Required work ▸ Every entry that follows should be output exactly, and every image in it left out.

Records contained in a dataset:
--*--

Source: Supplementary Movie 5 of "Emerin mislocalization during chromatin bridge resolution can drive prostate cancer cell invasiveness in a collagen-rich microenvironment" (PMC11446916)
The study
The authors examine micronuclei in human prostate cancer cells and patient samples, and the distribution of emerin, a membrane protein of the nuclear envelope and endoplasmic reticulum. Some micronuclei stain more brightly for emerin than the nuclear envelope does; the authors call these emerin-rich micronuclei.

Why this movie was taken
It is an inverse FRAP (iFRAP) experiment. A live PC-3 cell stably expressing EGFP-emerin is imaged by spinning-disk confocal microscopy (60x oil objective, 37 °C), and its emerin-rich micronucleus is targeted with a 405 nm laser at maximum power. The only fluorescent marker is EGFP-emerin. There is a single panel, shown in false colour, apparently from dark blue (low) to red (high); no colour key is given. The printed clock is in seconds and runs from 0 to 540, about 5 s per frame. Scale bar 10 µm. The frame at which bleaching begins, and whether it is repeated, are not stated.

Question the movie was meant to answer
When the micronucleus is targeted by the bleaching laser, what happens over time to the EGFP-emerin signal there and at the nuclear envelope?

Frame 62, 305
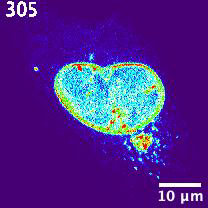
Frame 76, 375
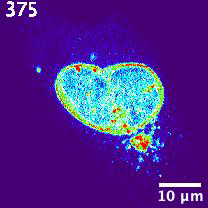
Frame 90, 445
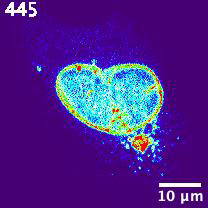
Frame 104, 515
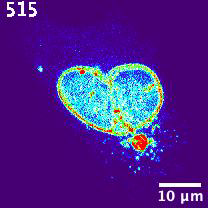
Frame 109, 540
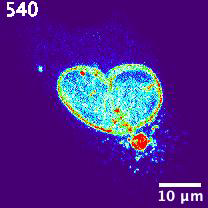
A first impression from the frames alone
A fold grows from the notch toward the intranuclear bright cluster, which realigns into a streak pointing at the micronucleus. Seen: from about clock 300 a curved line grows inward from the notch. By about 400-540 a line runs down the middle of the nucleus toward the bright internal spots. Those spots, an open cluster at 60-165 s, become an oblique streak that meets the envelope at the point nearest the micronucleus, with a gap of about 1 µm or less. The notes treat the spots as static folds and do not mention this alignment. Inference: the micronucleus may sit at the end of an envelope groove or invagination. That would give a short membrane route for emerin, or mark a mechanical tether such as a remnant chromatin bridge. Against this, the straight vertical part of the line lies close to apparent compression-block edges, so only the curved fold and the oblique streak are solid evidence. Tilt could also bring an existing fold into focus.

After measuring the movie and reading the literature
Old nuclear fold reappears; micronucleus link untested
In the one cell filmed, a crease in the main nucleus that was already there before the laser pulse fades and then returns over several minutes, and although its bright lower end lies next to the micronucleus, the movie cannot show whether the two are physically linked.

What cannot be tested comes first: there is no z-stack, DNA, lamin or ER marker, so neither the cause of the fold's return nor a link to the micronucleus can be settled. Everything in Movie 5 is one cell.

The fold is real. After recovering an approximate intensity scale, averaging over time and registering, a line, sometimes several in parallel, runs from notch to bright cluster late in the movie. It is not a compression edge: there is no 8- or 16-pixel block pattern.

It does not form for the first time. A V-shaped fold hangs from the same notch at clock 0-20, and the authors' Fig. 4d prints it. It fades by 40-60 s while the left rim widens from 4 to 8 pixels, and returns as the rim sharpens and section area falls by about 11 percent. A second interior region dips and returns too, so this is a change of the whole imaged nucleus. Fold strength follows area and rim width, but time alone does as well, so cause is not shown. A shifted plane or tilt, and real flattening followed by rounding, both remain; spots stay sharp, so simple defocus does not explain it.

The cluster's axis turns from 96 to 55 degrees, close to the 50 degree direction of the micronucleus. The spots hardly move. One strand fades, and a tip spot beside the micronucleus brightens; the tip region was dimmed at the pulse and recovers alongside the micronucleus while distant envelope stays steady. The realignment is therefore probably part bleach recovery and part lost strand.

A dark gap of about 1 micrometre persists to the end, although it becomes shallower, which could be blur or membrane. The micronucleus is already refilling by 25 s, as the fold fades.

Elsewhere, one unbleached cell in Movie 6 has a nuclear line that ends at a bright body in 3 of 6 frames; the fit failed in the others. Movie 4 has folds that do not point at its micronucleus and do not dip, though its rim width fluctuates. Alignment in two of three cells is no rule, and chance is about one in five for the Movie 6 geometry (inference).

Reversible wrinkling when nuclei round is known (PMC13650492). Six short searches showed nothing on folds ending at micronuclei. I did not view Figs 5-7 or the supplementary figure pages. The finding is mostly ordinary; what remains is an idea for scoring fixed z-stacks.

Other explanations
1. True reversible wrinkling as the nucleus rounds. FOR: fold inverse to section area; known behaviour. AGAINST: rim broadens at the same time; no dip in Movie 4. About 35% as main cause.
2. Physical link, groove or membrane route to the micronucleus. FOR: end alignment here, 3 of 6 frames of one other cell; gap becomes shallower with time, which could be membrane or blur; bridge origin in the paper. AGAINST: gap never closes; micronucleus refills by 25 s (1.79 at 10 s, 3.87 at 25 s) while the fold is fading; Movie 4's folds are not aligned. Needs z-stack, DNA, lamin and ER markers, or bleaching of the streak: none can be run. About 13%.
3. Fold and micronucleus share a cytoskeletal or centrosomal axis. Untested, no marker; about 15%.
4. Chance alignment: about 0.2 per line and body for the Movie 6 geometry (inference, 9 of 43 px). Not excluded.
5. Compression artefact: rejected.

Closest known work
PMC13650492 (opened) is the nearest: nuclear wrinkles are dynamic and reversible and form as nuclei round and cross-section falls. Same: fold becomes visible as section area falls. Differs: epithelial and other lines, lamin B1, no micronucleus or laser. PMC11446916 (opened, source): same cell, fold printed but not discussed. PMC5349585, PMC10559310, PMC11033523 (listings only): emerin in nuclear invagination; cytoplasmic DNA container with emerin; contractility-linked wrinkling. Six searches showed no title or opening about a fold ending at a micronucleus; this is a short search. What is left as new is only an untested idea, the fold-to-micronucleus alignment.

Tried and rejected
Block-edge artefact: no periodicity. Fold as first-time growth: present pre-bleach. Rotation of the cluster: spots nearly stationary. First area and notch-depth measures: late masks lost nucleus, notch depth unstable; area replaced in a check, notch depth not used. The a check fold score gave weaker correlations (area -0.76, rims -0.65 and -0.78) than a check. Second interior control was not flat. Movie 6 line fit failed in frames 1-3, including frame 3 where by eye a line ends at the body. Movie 4 bottom-rim width jumps to 8-10 px after 450 s; not interpreted.

--*--

The completed task ▸
Source: Supplementary Movie 5 of "Emerin mislocalization during chromatin bridge resolution can drive prostate cancer cell invasiveness in a collagen-rich microenvironment" (PMC11446916)
The study
The authors examine micronuclei in human prostate cancer cells and patient samples, and the distribution of emerin, a membrane protein of the nuclear envelope and endoplasmic reticulum. Some micronuclei stain more brightly for emerin than the nuclear envelope does; the authors call these emerin-rich micronuclei.

Why this movie was taken
It is an inverse FRAP (iFRAP) experiment. A live PC-3 cell stably expressing EGFP-emerin is imaged by spinning-disk confocal microscopy (60x oil objective, 37 °C), and its emerin-rich micronucleus is targeted with a 405 nm laser at maximum power. The only fluorescent marker is EGFP-emerin. There is a single panel, shown in false colour, apparently from dark blue (low) to red (high); no colour key is given. The printed clock is in seconds and runs from 0 to 540, about 5 s per frame. Scale bar 10 µm. The frame at which bleaching begins, and whether it is repeated, are not stated.

Question the movie was meant to answer
When the micronucleus is targeted by the bleaching laser, what happens over time to the EGFP-emerin signal there and at the nuclear envelope?

Frame 62, 305
Frame 76, 375
Frame 90, 445
Frame 104, 515
Frame 109, 540
A first impression from the frames alone
A fold grows from the notch toward the intranuclear bright cluster, which realigns into a streak pointing at the micronucleus. Seen: from about clock 300 a curved line grows inward from the notch. By about 400-540 a line runs down the middle of the nucleus toward the bright internal spots. Those spots, an open cluster at 60-165 s, become an oblique streak that meets the envelope at the point nearest the micronucleus, with a gap of about 1 µm or less. The notes treat the spots as static folds and do not mention this alignment. Inference: the micronucleus may sit at the end of an envelope groove or invagination. That would give a short membrane route for emerin, or mark a mechanical tether such as a remnant chromatin bridge. Against this, the straight vertical part of the line lies close to apparent compression-block edges, so only the curved fold and the oblique streak are solid evidence. Tilt could also bring an existing fold into focus.

After measuring the movie and reading the literature
Old nuclear fold reappears; micronucleus link untested
In the one cell filmed, a crease in the main nucleus that was already there before the laser pulse fades and then returns over several minutes, and although its bright lower end lies next to the micronucleus, the movie cannot show whether the two are physically linked.

What cannot be tested comes first: there is no z-stack, DNA, lamin or ER marker, so neither the cause of the fold's return nor a link to the micronucleus can be settled. Everything in Movie 5 is one cell.

The fold is real. After recovering an approximate intensity scale, averaging over time and registering, a line, sometimes several in parallel, runs from notch to bright cluster late in the movie. It is not a compression edge: there is no 8- or 16-pixel block pattern.

It does not form for the first time. A V-shaped fold hangs from the same notch at clock 0-20, and the authors' Fig. 4d prints it. It fades by 40-60 s while the left rim widens from 4 to 8 pixels, and returns as the rim sharpens and section area falls by about 11 percent. A second interior region dips and returns too, so this is a change of the whole imaged nucleus. Fold strength follows area and rim width, but time alone does as well, so cause is not shown. A shifted plane or tilt, and real flattening followed by rounding, both remain; spots stay sharp, so simple defocus does not explain it.

The cluster's axis turns from 96 to 55 degrees, close to the 50 degree direction of the micronucleus. The spots hardly move. One strand fades, and a tip spot beside the micronucleus brightens; the tip region was dimmed at the pulse and recovers alongside the micronucleus while distant envelope stays steady. The realignment is therefore probably part bleach recovery and part lost strand.

A dark gap of about 1 micrometre persists to the end, although it becomes shallower, which could be blur or membrane. The micronucleus is already refilling by 25 s, as the fold fades.

Elsewhere, one unbleached cell in Movie 6 has a nuclear line that ends at a bright body in 3 of 6 frames; the fit failed in the others. Movie 4 has folds that do not point at its micronucleus and do not dip, though its rim width fluctuates. Alignment in two of three cells is no rule, and chance is about one in five for the Movie 6 geometry (inference).

Reversible wrinkling when nuclei round is known (PMC13650492). Six short searches showed nothing on folds ending at micronuclei. I did not view Figs 5-7 or the supplementary figure pages. The finding is mostly ordinary; what remains is an idea for scoring fixed z-stacks.

Other explanations
1. True reversible wrinkling as the nucleus rounds. FOR: fold inverse to section area; known behaviour. AGAINST: rim broadens at the same time; no dip in Movie 4. About 35% as main cause.
2. Physical link, groove or membrane route to the micronucleus. FOR: end alignment here, 3 of 6 frames of one other cell; gap becomes shallower with time, which could be membrane or blur; bridge origin in the paper. AGAINST: gap never closes; micronucleus refills by 25 s (1.79 at 10 s, 3.87 at 25 s) while the fold is fading; Movie 4's folds are not aligned. Needs z-stack, DNA, lamin and ER markers, or bleaching of the streak: none can be run. About 13%.
3. Fold and micronucleus share a cytoskeletal or centrosomal axis. Untested, no marker; about 15%.
4. Chance alignment: about 0.2 per line and body for the Movie 6 geometry (inference, 9 of 43 px). Not excluded.
5. Compression artefact: rejected.

Closest known work
PMC13650492 (opened) is the nearest: nuclear wrinkles are dynamic and reversible and form as nuclei round and cross-section falls. Same: fold becomes visible as section area falls. Differs: epithelial and other lines, lamin B1, no micronucleus or laser. PMC11446916 (opened, source): same cell, fold printed but not discussed. PMC5349585, PMC10559310, PMC11033523 (listings only): emerin in nuclear invagination; cytoplasmic DNA container with emerin; contractility-linked wrinkling. Six searches showed no title or opening about a fold ending at a micronucleus; this is a short search. What is left as new is only an untested idea, the fold-to-micronucleus alignment.

Tried and rejected
Block-edge artefact: no periodicity. Fold as first-time growth: present pre-bleach. Rotation of the cluster: spots nearly stationary. First area and notch-depth measures: late masks lost nucleus, notch depth unstable; area replaced in a check, notch depth not used. The a check fold score gave weaker correlations (area -0.76, rims -0.65 and -0.78) than a check. Second interior control was not flat. Movie 6 line fit failed in frames 1-3, including frame 3 where by eye a line ends at the body. Movie 4 bottom-rim width jumps to 8-10 px after 450 s; not interpreted.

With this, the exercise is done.